The whole process feels outdated and unfit for purpose. All the dates of a high demand tour going on sale at the same time first thing in the morning, everyone looking to get their foot in the door like they’re trying to book a doctor’s appointment. Millions of people flocking to a webpage whose infrastructure crumbles under the weight of such high traffic – despite, y’know, supposedly being made for this very purpose. At this point a ticket website unprepared for a sudden influx of people feels like an ambulance crew constantly flustered by having to perform first aid at every stop. The unpreparedness is even more baffling when you consider that these constant surges in demand are a problem of the ticketer’s own design. If they aren’t able to cater for everyone at once, then why have the sales all at once in the first place? When sites introduced staggered sales for Taylor Swift’s Eras Tour, that should have been the wake-up call to start selling tickets in small batches as the new norm. Apparently not, that would have been far too sensible.
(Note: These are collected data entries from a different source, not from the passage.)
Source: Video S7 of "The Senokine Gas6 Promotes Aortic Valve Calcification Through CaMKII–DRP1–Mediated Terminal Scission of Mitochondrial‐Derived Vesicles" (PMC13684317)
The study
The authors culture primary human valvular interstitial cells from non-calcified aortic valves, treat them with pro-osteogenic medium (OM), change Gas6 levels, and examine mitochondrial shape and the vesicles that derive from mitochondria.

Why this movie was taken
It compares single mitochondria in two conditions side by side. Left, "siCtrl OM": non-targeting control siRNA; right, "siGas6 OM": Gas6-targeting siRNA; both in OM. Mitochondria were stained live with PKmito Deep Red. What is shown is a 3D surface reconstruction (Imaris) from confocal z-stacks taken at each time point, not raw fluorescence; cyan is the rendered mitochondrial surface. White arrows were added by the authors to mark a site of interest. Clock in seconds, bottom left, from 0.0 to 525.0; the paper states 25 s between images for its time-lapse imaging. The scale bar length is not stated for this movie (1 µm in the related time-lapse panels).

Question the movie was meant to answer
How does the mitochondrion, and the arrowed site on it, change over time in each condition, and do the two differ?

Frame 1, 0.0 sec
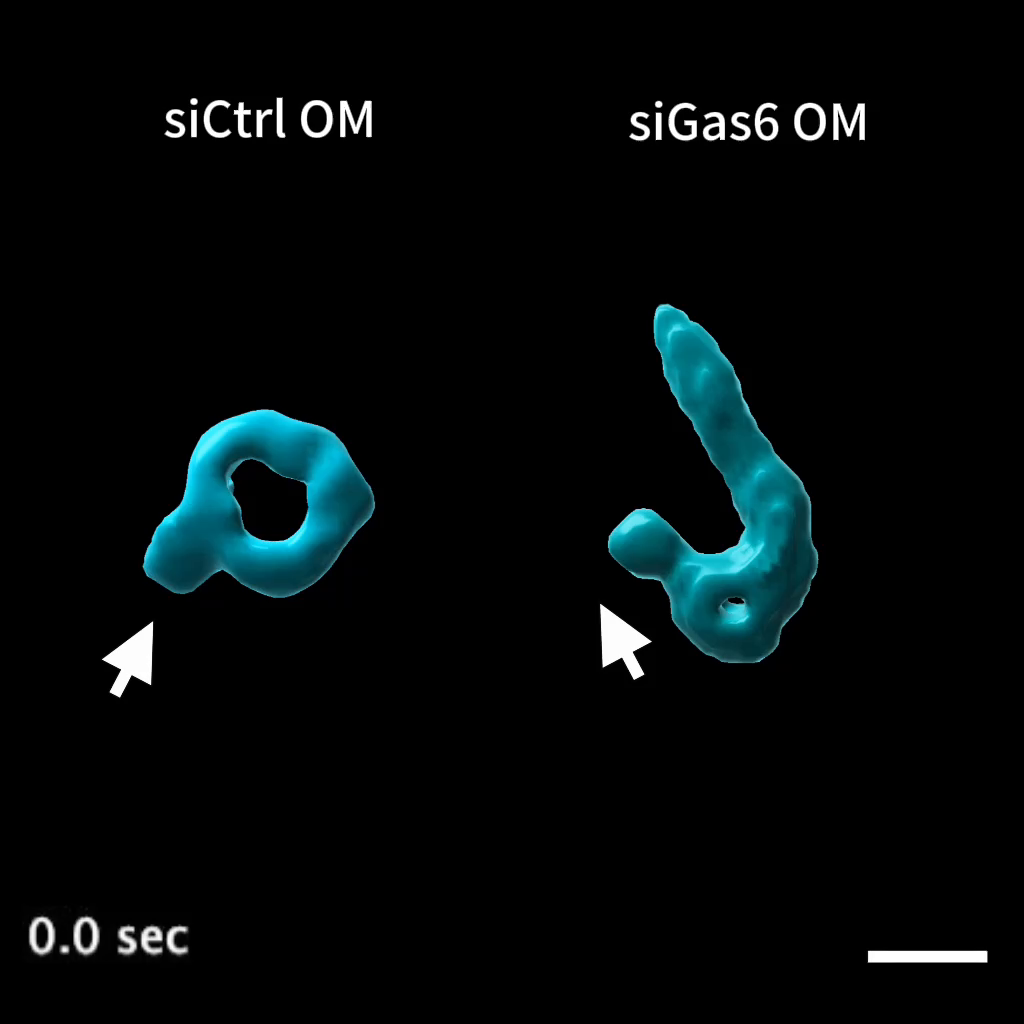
Valvular interstitial cells maintain the aortic valve's matrix, but under pro-osteogenic medium they can shift toward a calcifying, bone-like state. Their mitochondria are double-membraned tubules that bend, fuse and divide, and can also shed selected cargo in mitochondrial-derived vesicles (MDVs). In other cells, MDVs carry damaged components to lysosomes or other destinations, and some feed secretion. Here both cells receive osteogenic medium, and the experiment asks whether lowering Gas6, a secreted ligand of the TAM receptors, changes how a mitochondrion reshapes or releases material.

At the start, the two mitochondria already differ in form. The control one is closed into a ring, with a blunt lobe joined to it by a broad base at the arrowed site. The Gas6-depleted one is a hooked tubule with a long arm, a small opening at its bend, and a rounded knob on a somewhat narrower neck. Both protrusions remain continuous with the parent, so neither has separated. Each could be a bud, a tubule end or a future fission fragment; if the bar is 1 µm, they are several hundred nanometres wide, larger than typical MDVs. PKmito reports inner-membrane-containing mitochondria, so vesicles of outer membrane alone would probably go unseen.

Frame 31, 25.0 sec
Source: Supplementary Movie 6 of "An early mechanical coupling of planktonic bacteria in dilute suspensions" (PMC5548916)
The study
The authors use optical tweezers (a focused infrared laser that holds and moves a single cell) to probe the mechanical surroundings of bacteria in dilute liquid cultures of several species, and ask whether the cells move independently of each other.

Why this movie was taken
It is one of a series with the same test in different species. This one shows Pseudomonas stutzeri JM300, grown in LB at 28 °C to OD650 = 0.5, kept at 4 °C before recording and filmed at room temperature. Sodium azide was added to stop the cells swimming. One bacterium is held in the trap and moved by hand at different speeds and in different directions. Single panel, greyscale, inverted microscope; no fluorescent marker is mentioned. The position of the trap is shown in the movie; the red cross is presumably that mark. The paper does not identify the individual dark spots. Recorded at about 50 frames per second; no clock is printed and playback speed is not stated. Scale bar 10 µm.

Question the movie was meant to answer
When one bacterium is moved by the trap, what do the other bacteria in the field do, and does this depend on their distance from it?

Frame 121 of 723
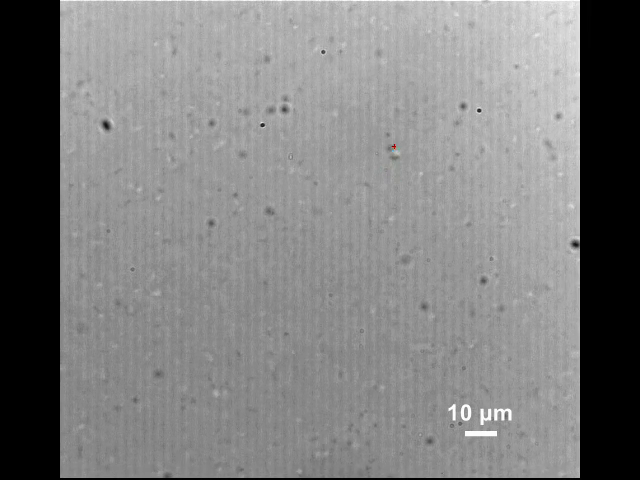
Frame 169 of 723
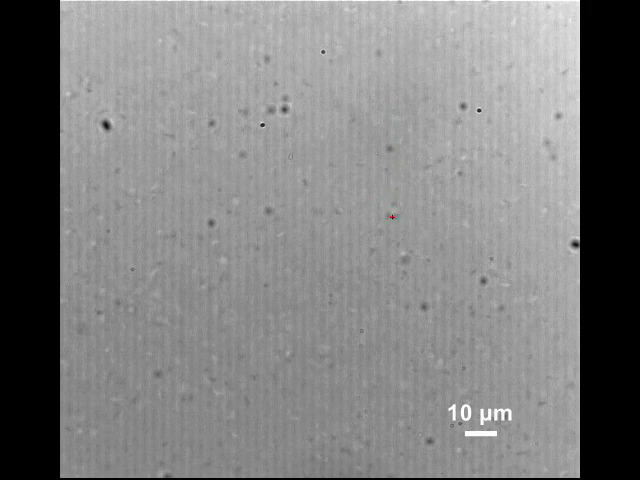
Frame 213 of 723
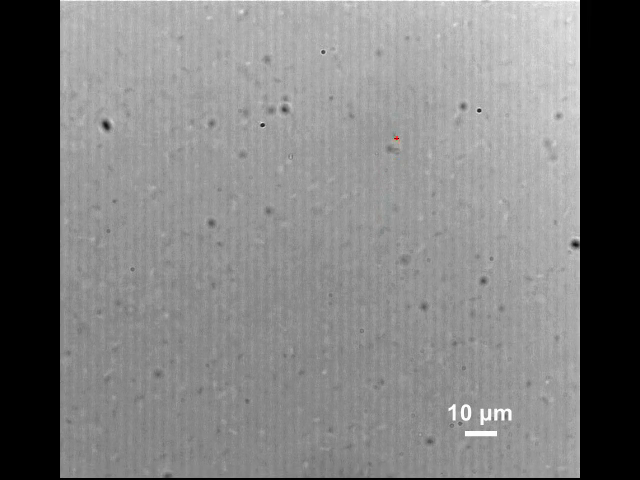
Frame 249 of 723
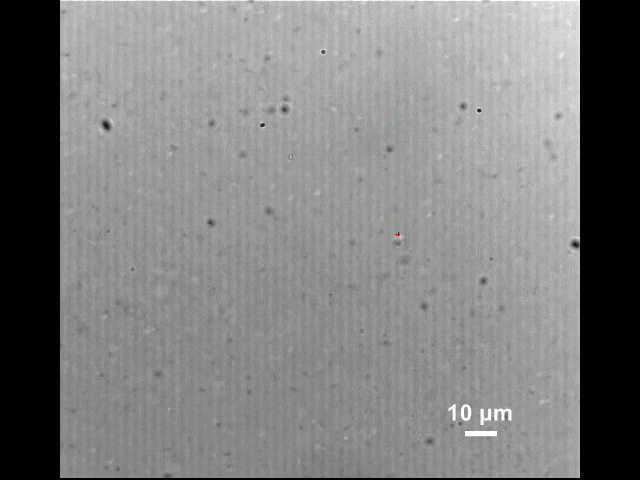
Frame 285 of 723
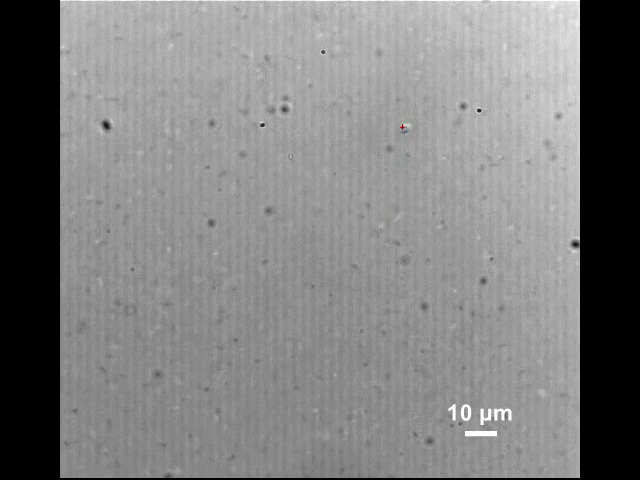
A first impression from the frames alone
Neighbours move about three times as far as flow round one bare bacterium should carry them. Seen: traceable specks follow the held cell, reverse with it and turn sideways when it does. Average shares of its travel are about 17% at 12–20 µm, 11% at 20–30 µm, 7% at 30–42 µm and 4–5% at 42–60 µm. No matching motion occurs while the trap is parked, and fixed optical dirt does not move. Known: a sphere dragged through plain fluid carries neighbours by an amount proportional to its radius, fading roughly inversely with distance. Inference: the pattern looks like fluid flow but needs an object about 2 µm in radius, larger than one visible rod. The cell may carry an invisible coat, companion cells or a piece of network. A continuous soft medium is also possible.

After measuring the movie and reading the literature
Neighbours move as in flow round large body
In one movie, when a laser-held body was dragged, other specks up to about 60 µm away moved much as liquid flow round a 3 µm-radius object would carry them, which is more than one bare bacterium should cause; several bacteria in the trap is the likeliest reason but is not shown.

What could not be tested comes first. No verified single cell or bare bead is dragged in this culture, and depth is not imaged, so the size of the held body is inferred. The available substitute, effective radius against apparent width, was not significant (0.41, p=0.18, 12 windows).

The motion itself is firm, in one movie with one held body. Tracks not chosen for motion give shares of the held body's travel of 17% at 12-20 µm, 12% at 20-30, 9% at 30-42 and 6% at 42-60, with almost no sideways bias. A parked-trap sham gives about nothing. An earlier pooled-image method gave shares near zero; I set it aside because static background dominates it.

The pattern resembles slow flow in a simple liquid. Shares fall roughly as one over distance, specks ahead or behind move twice as far as those abeam, and oblique specks are pushed sideways with the predicted sign. Most response is in the same six-frame step, without recoil, and undriven specks diffuse freely. The fit explains 49% of the variance and departs from the ideal pattern at 60-80 µm. A small same-direction delay and weak elasticity remain possible.

The strength corresponds to a radius of 2.95 µm, and to 2.17-3.64 µm in 12 of 12 time windows. One rod, measured by eye, suggests an excess of about 2.5-fold whatever the scale bar.

Why so large? The held image is wider than when parked in 12 of 12 moving windows and changes before the first stroke. The paper notes that reach grows when several bacteria are trapped. A clump is therefore my first choice, at about 50%. It is visibly multi-celled in only 1 of 3 measured movies: movie 5, whose radius is 1.4-1.5 µm nearby but 0.85 µm farther out. In movie 6 cells are not resolved. Movie 8 counts against a clump: its active body looks like one upright cell, yet gives about 2.8 µm by its scale bar, though an end-on chain could look alike. A coat or attached fragment is about 30%.

The paper reports the following and explains it by a network. For B. subtilis it plots amplitude times distance and argues against simple 1/r flow, reports elasticity, and finds no coupling for beads at 10 µm. Those results oppose my reading; the bead result also sits oddly with Stokes theory. New here are only the displacement field, angular test, lag test and radius for this movie. A bead and a verified single cell, dragged in this culture and in cell-free medium, would decide.

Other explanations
(1) Coat, flagella or attached network fragment on one or a few cells, in ordinary liquid: ~30%. For: early excess; movie 8; paper reports less coupling in hag mutants and after washing (B. subtilis). Against: growing visible body in movie 6; untested here. 
(2) Continuous viscoelastic network (authors' reading): ~12%. For: their microrheology finds an elastic part in B. subtilis cultures, their PBS and bead controls show no coupling, and an incompressible soft medium shares the far field. Against: no recoil and unconfined diffusion here. Weak or slow elasticity is not excluded. 
(3) Scale-bar error as whole cause: ~5%. Movie 8's amplitude is 4.66 µm by its bar against the paper's usual 3 µm. In movie 6 the radius is 9.4 px and one rod ~11x3 px by eye, so an excess of ~2.5 survives any bar, but rests on one rod measured by eye. 
(4) Laser-driven flow or tracking artefact: ~3%; parked sham and sideways controls are near zero, but the parked trap does not test flow from a moving hot spot.

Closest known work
PMC5548916 (opened; source and nearest): reports the following, an amplitude-distance plot for B. subtilis pairs and the caveat on several trapped cells; explains it by a network. Left as new: a displacement field for movie 6, its 2:1 angular ratio, lag test and effective radius. PMC9966259 (opened, passages only): B. subtilis eDNA aggregates; cites the source; matched passages show no flow analysis. PMC6418258 and PMC9440072 (search abstracts only): flow manipulation by optically driven bodies, and strain maps in polymers; no bacteria. Stokes far field is textbook knowledge.

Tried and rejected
Pooled image correlation gave shares of only 0-1.6%, peaking near zero. I reject it because fixed background and codec residue dominate, and the eye sees motion in a check, but it is a contrary result. Separating jittery from smooth tracks changed shares little within 42 µm, while smooth tracks gave lower shares farther out (5.1 against 6.4% at 42-60, 2.3 against 3.5% at 60-90), so far shares may include fixed marks. Movie 5's steep fall may be tracking bias or a boundary; unresolved. Radius against time order was also not significant (0.45, p=0.14). Absolute diffusion was not used because frame timing is uncertain.

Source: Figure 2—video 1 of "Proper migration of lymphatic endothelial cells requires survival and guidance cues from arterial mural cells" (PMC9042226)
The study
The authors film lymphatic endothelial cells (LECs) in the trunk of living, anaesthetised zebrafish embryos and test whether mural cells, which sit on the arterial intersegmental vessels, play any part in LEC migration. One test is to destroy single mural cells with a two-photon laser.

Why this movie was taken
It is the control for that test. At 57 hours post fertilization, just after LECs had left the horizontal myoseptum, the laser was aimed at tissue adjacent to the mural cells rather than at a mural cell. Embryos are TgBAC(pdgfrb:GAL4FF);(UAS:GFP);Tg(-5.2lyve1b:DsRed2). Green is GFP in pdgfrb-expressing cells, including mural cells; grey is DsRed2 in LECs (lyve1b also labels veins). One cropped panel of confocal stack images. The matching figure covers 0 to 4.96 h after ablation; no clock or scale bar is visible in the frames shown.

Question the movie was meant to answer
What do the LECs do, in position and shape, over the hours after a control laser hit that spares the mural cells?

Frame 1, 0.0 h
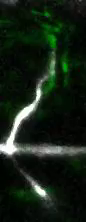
Lymphatic endothelial cells (LECs) are spreading through the trunk, and the question is whether arterial mural cells help guide them. In zebrafish, LEC precursors sprout from the cardinal vein, gather at the horizontal myoseptum, and from about 60 h migrate dorsally and ventrally to build the trunk lymphatics (PMC10900589), mostly along arterial intersegmental vessels. Vegfc and Cxcl12 are known cues for this migration. Mural cells wrap those arteries, so they could supply signals or a physical track. Here the laser hits neighbouring tissue instead, testing whether injury, heat and imaging alone disturb the LECs.

The LECs have already left the myoseptum. DsRed2 marks a strand along it, from which one long LEC process climbs, presumably dorsally, and bends into line with pdgfrb:GFP cells. A spindle-shaped GFP cell runs parallel to them across a dark gap. These are probably mural cells lining the two sides of one unlabelled artery, with the LEC on one flank, although pdgfrb also marks other mesenchymal cells. The upper LEC's dim, thin end overlaps the GFP signal, suggesting close association, but a projection cannot prove contact. On the opposite side, another LEC has a bright, thickened region, probably its cell body, a thin trailing link to the myoseptum and a faint leading extension. Both shapes fit active migration, but one frame cannot show movement, and no laser damage is identifiable.

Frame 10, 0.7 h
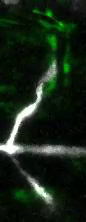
Both LECs stay active after the control hit, but they behave differently. The upper LEC draws back before it climbs: until about 0.6 h its thin tip along the pdgfrb:GFP cells shortens toward the myoseptum, giving up roughly an eighth of its height, while the part just behind becomes broader and brighter. By 0.7 h a faint new extension is already appearing ahead of the blunt end. This fits a leading process that partly retracts as cytoplasm moves forward behind it, probably through actin remodelling and actomyosin contraction. Because the tip is dim, some of it may instead have thinned or left the imaged depth. The end still overlaps the GFP cells, so the apparent association persists.

The lower LEC moves away from the myoseptum. Its compact bright region stretches into a larger spindle and its front advances, while a thin link remains behind and brightens, supporting active migration. The GFP cells beside the upper LEC keep their positions, shapes and brightness, as expected if the laser spared them. Without a pre-ablation frame, the upper tip's shortening could be normal probing or a brief response to injury.

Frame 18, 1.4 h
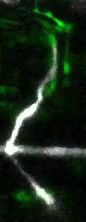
The upper LEC resumes climbing, so its earlier shortening was temporary. A slender process extends along the pdgfrb:GFP cells, reaches the lower edge of the next GFP-positive cell by about 1.1 h, then brightens and creeps a little way onto that cell by 1.4 h. This suggests that a thin, probably actin-driven protrusion explores first and cytoplasm follows. The route fits guidance along the artery and its mural cells, but the artery is unlabelled and the projection cannot show contact. The recovery argues against lasting damage from the control hit.

The lower LEC now gains little ground at its front. Its bright region becomes shorter and thicker as its rear draws forward, leaving a longer thin link; this fits contraction of the rear after the earlier stretch.

At the myoseptum, the LEC mass at the branch point loses its bright side arm and becomes rounder, perhaps by retracting that arm or preparing to divide; no division is visible. Farther along the strand, a DsRed2-bright stretch begins to shift away from the branch point, probably another LEC or its contents moving along the myoseptum. The nearby GFP cells persist. The GFP cell dorsal to the transverse GFP-positive cells brightens, its thin bridge thickens, and it sends up a fine process of its own from about 1.2 h.

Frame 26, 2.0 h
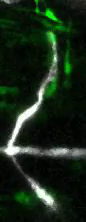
The upper LEC extends further along the pdgfrb:GFP cells, so the climb continues. Its DsRed2 front advances along the next GFP-positive cell without a clear stop: it overlies the cell's lower part by about 1.7 h and, faintly, nearly its far end by 2.0 h, when a brighter bead also appears in the process behind. This fits a thin protrusion probing ahead while cytoplasm follows. The LEC seems to track along the cell rather than detour around it, as expected if the artery and its mural cells form a route, though overlap in projection is not proof of contact. The thick stalk slims slightly, perhaps as material shifts forward.

The lower LEC gains little ground; its bright body lengthens modestly, suggesting another stretch more than net migration. The myoseptal mass flattens without dividing, weakening the suggestion that its rounding preceded mitosis, and the bright stretch of the strand continues to shift away from it. The GFP cells on the route persist. The GFP cell dorsal to the transverse cells draws its near end dorsally by about 1.7 h and rounds into a compact body that keeps its thin upward process, so pdgfrb cells here are themselves changing shape, although a change in depth could contribute.

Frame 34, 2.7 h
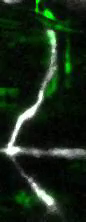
The upper LEC consolidates its hold along the uppermost GFP-positive cell rather than pushing far beyond it. The DsRed2 bead in its process creeps forward, a second bright patch appears at that cell's lower edge by about 2.4 h, and by 2.7 h strong DsRed2 overlaps the cell to its far end. This supports the earlier idea that a thin protrusion leads and cytoplasm then fills it. The process behind briefly broadens around 2.4 h and then narrows, perhaps as material moves through it. The front stops near the transverse GFP-positive cells, and whether they obstruct it is unknown.

The lower LEC makes little net progress, but its link to the myoseptum becomes fainter and more beaded, as if thinning under tension or emptying of cytoplasm. The myoseptal strand also dims beside the branch point and brightens farther along, suggesting redistribution within or between LECs. The GFP cells along the upper route persist, as intended for this control.

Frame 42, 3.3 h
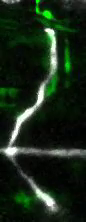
The upper LEC stops advancing but keeps filling its distal end, so the climb becomes a build-up of cell material near the front. By about 3.0 h its tip has broadened into a short sideways foot just beneath the transverse GFP-positive cells, and it holds that shape. This fits a front meeting a barrier or sampling a new direction; in other zebrafish work, dorsal LECs eventually turn to run lengthwise, but no turn is established here. Behind the tip, DsRed2 intensifies along the uppermost GFP cell, while the segment beside the lower GFP cell narrows to a dim neck by 3.3 h. Cytoplasm, possibly with the nucleus, is probably moving past this neck.

The lower LEC's front edges forward slightly. Its link becomes smoother and more continuous, which weakens the earlier suggestion that it was emptying. DsRed2 also evens out along the myoseptal strand. The GFP cells along the route persist, and both LECs remain active.

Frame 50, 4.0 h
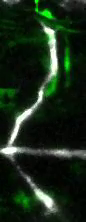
The upper LEC resumes its climb after the pause. A faint process grows from the side foot at its tip from about 3.7 h, and by 4.0 h it overlaps the transverse GFP-positive cells and reaches toward the next GFP-positive cell above. The foot therefore looks more like a site of probing than an established turn. Whether the transverse cells are a barrier stays open, because so thin a process could pass at another depth and the bulk of the LEC has not followed it.

Cell material follows behind. The thick segment below the neck shrinks to a small bead, the neck brightens between about 3.5 and 3.8 h, then dims again as the part along the upper GFP cell becomes strongly DsRed2-bright. This sequence supports cytoplasm moving through the neck, probably driven by rear contraction; a nucleus cannot be identified.

The lower LEC holds its front while its link becomes beaded again. The myoseptal mass lengthens along the strand. The lower GFP cell on the route and the spindle cell opposite persist with no loss of GFP. The upper GFP cell is now largely covered by bright DsRed2, with only a rim of GFP still visible, so migration continues with these cells apparently spared.

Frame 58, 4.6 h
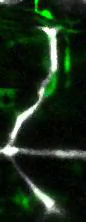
The upper LEC abandons its brief push upward and spreads sideways instead. The faint process pointing toward the next GFP-positive cell shortens to a stub by about 4.2 h and is gone by 4.3 h. DsRed2 then evens out along the uppermost GFP cell of the route, and from about 4.3 h a new process grows from the tip along the transverse GFP-positive cells. By 4.6 h the end is a T, with a longer arm on one side and a short spike on the other. The transverse cells may therefore limit or redirect the front, and a lengthwise turn is plausible: dorsal LECs are known to form a longitudinal lymphatic vessel (PMC8205915). The two-sided shape fits competing actin-driven protrusions testing directions, with neither established yet.

The dim neck persists and the bead below it fades slightly, so the front remains connected to a thick stalk.

The lower LEC stretches modestly, its link thinning smoothly while its faint front fans out, with little net gain. Along the myoseptum, the bright stretch of the strand lengthens away from the branch point. The lower GFP cell on the route and the spindle cell opposite persist, so LEC probing continues with them apparently spared. The upper GFP cell can no longer be judged beneath the saturated DsRed2.

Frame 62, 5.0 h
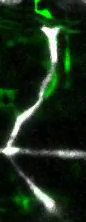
The upper LEC gathers its bulk toward the front, which holds its position beneath the transverse GFP-positive cells. The rear of its bright distal part draws forward, mostly by 4.8 h, while the thin end of the longer side arm is lost and the T fills into a broad wedge. This fits actomyosin contraction at the rear pushing cytoplasm into a spread front whose side arms have not become a committed turn. The bead below the neck blends into a smoother, dim tether beside the lower GFP cell. The bright front and thick stalk may be one stretched cell or two LECs joined end to end; DsRed2 cannot show the boundary.

The lower LEC's faint fan shrinks while its bright body changes little, suggesting retracted protrusions and no clear net advance.

The lower GFP cell on the route and the spindle cell opposite persist to the end and are brighter than at the start, which argues against damage to them. The fate of the upper route cell is hidden by the saturated DsRed2 over it. In this control, the upper LEC kept climbing and probing for five hours despite pauses and retractions, but showing that mural cells are needed requires the ablation comparison.

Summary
Lymphatic endothelial cells (LECs) build the zebrafish trunk lymphatics by migrating from the horizontal myoseptum, mostly along arterial intersegmental vessels. Mural cells on those arteries could provide signals or a track. In this control, the upper LEC climbed beside pdgfrb:GFP cells, probably mural cells on an unlabelled artery. Its thin tip partly shortened until about 0.6 h, then regrew by about 1.1 h and advanced along the uppermost GFP cell of the route, which DsRed2 overlapped to its far end by 2.7 h. The front paused beneath transverse GFP-positive cells at about 3.0 to 3.3 h, sent a brief process upward from about 3.7 to 4.2 h, and spread into a T by 4.6 h. By 5.0 h its bulk had gathered into a broad wedge, connected to the myoseptum by a dim tether and thick stalk. This fits thin, probably actin-driven protrusions leading, with cytoplasm and rear contraction following. The lower LEC made about half of its total advance in the first 0.7 h, then crept, stretched and shortened. A DsRed2-bright stretch on the myoseptal strand also moved away from the branch point, probably another LEC or its contents moving.

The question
After the control hit, the upper LEC keeps migrating along the GFP-positive route, changing from a thin-tipped process (0.0 h) to a filled one (2.7 h), then a probing front (4.0 h) and a bright wedge (5.0 h). Its front ends about a quarter farther from the myoseptum than it began. The lower LEC moves outward mainly early (0.0 to 0.7 h), then makes slow progress. The lower GFP cell on the route and the spindle cell opposite persist and brighten; the upper route cell is visible at first but is hidden under saturated DsRed2 from about 4.2 h.

The movie answers the descriptive question clearly for these LECs, but serves only partly as a control. It shows one embryo, without a pre-ablation frame, visible laser damage or scale. In the companion ablation movie a GFP cell fades soon after the hit and the dorsal LEC does not climb over a similar number of frames, but that LEC also starts at a different stage of its climb. One pair of movies cannot show that the laser had no effect, or that LECs need mural cells.

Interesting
1. The upper LEC stalls and spreads beneath the transverse GFP-positive cells (2.7 to 5.0 h). They could mark a barrier, or the level at which dorsal LECs turn to form the longitudinal vessel. The pause is clear, the cause uncertain. An arterial reporter, depth-resolved imaging and ablation of those cells would test this.

2. DsRed2 builds up beyond a narrow neck (3.3 to 5.0 h), as the segment below it thins. Over the movie the distal signal rises about fourfold, while the signal in the stalk and neck falls by only about a seventh, although the saturated stalk hides part of its loss. One cell may be squeezing its contents forward, or two LECs may be joined end to end. The build-up is clear; its source and the cell number are unknown. Nuclear and junction markers, or photoconversion of one cell, would decide.

3. The lower LEC advances early without an obvious GFP-positive track aligned with it, then slows. It may be less dependent on mural cells, or slow for lack of guidance. Confidence is low, because dim or out-of-depth cells could be missed. Deeper stacks with an arterial marker, and comparison of dorsal and ventral LEC speeds with and without mural cells, would test this.

I feel like we could avoid flocking en masse to these ill-equipped sites if we had more options of where to get tickets. Time was when physical tickets went on sale in person at the venue’s box office at the same time they appeared online. A few years back I managed to see Arcade Fire play an intimate gig, with tickets in very short supply, by queuing up outside the venue. Obviously queueing up outside at the crack of dawn isn’t for everyone, and having one city-long line stretching out from a stadium’s box office window has its own share of problems, but it has got me thinking. For one it’s going to put a dent in the number of touts buying tickets to resell – who but the biggest fans will be willing to get up early to stand out in the rain? Secondly there’s no reason why the venue itself has to be the only place selling tickets. It used to be that local record stores would sell tickets for events in their city, imagine how great it would be to foster that kind of cooperation and community again. With talk about introducing a levy on arena tickets to support grassroots venues, why not cut out the middleman and have those smaller venues sell the tickets for arenas and benefit from pocketing the booking fees?
Of course, the reason why our ticket system is such a shambles, is the same reason most facets of modern life are in such a shocking state: corporate greed. We can’t buy tickets from anywhere else because Ticketmaster’s monopoly has made it so that there is nowhere else. Their site can afford to be a revolving door of error messages because they don’t have to worry about competing with a better system. They get away with slapping whatever sickeningly inflated price they fancy onto tickets without any prior warning because, the hell you gonna do about it? – buy them somewhere else? – didn’t think so. The price of big gigs has been spiralling out of control since covid. The most expensive ticket I’ve ever bought was to see Fleetwood Mac – the full, classic Rumours line-up; the last time they were all together – back in 2015 for £80 plus fees. These days that feels like the asking price for any old arena show, even new acts with an album or two to their name playing big crowds for the first time. I’ve backed out of buying tickets a number of times now, as I’ve sat at the payment screen looking at the asking price and thought: “Is this really worth more than Fleetwood Mac?”. The answer is, almost always, no.
“Well just go to smaller gigs instead! Give that money to new artists and grassroots venues!” some might say. It’s a call I myself have echoed recently. But a healthy live music landscape requires gigs of all sizes, large and small, and simply saying “it is what its is, what do you expect?” does nothing to change things. We need governments to enforce more consumer friendly ticketing practices, we need fans to refuse to acquiesce to exorbitant prices, and we need more artists to speak out. Robert Smith of The Cure has been fighting tooth and nail to keep tickets affordable, even forcing Ticketmaster to refund extra fees to customers, while the ever brilliant Maggie Rogers has gone so far as to sell tickets personally, meeting up with queuing fans. A few more acts willing to speak up and take action for their fans could be the turning point for a fairer and more sensible ticketing system. The alternative sees tickets getting more expensive, the websites selling them being less up to task, and the stress of buying them not worth the hassle, until ultimately some household names turn up to play an empty arena and wonder where it all went wrong.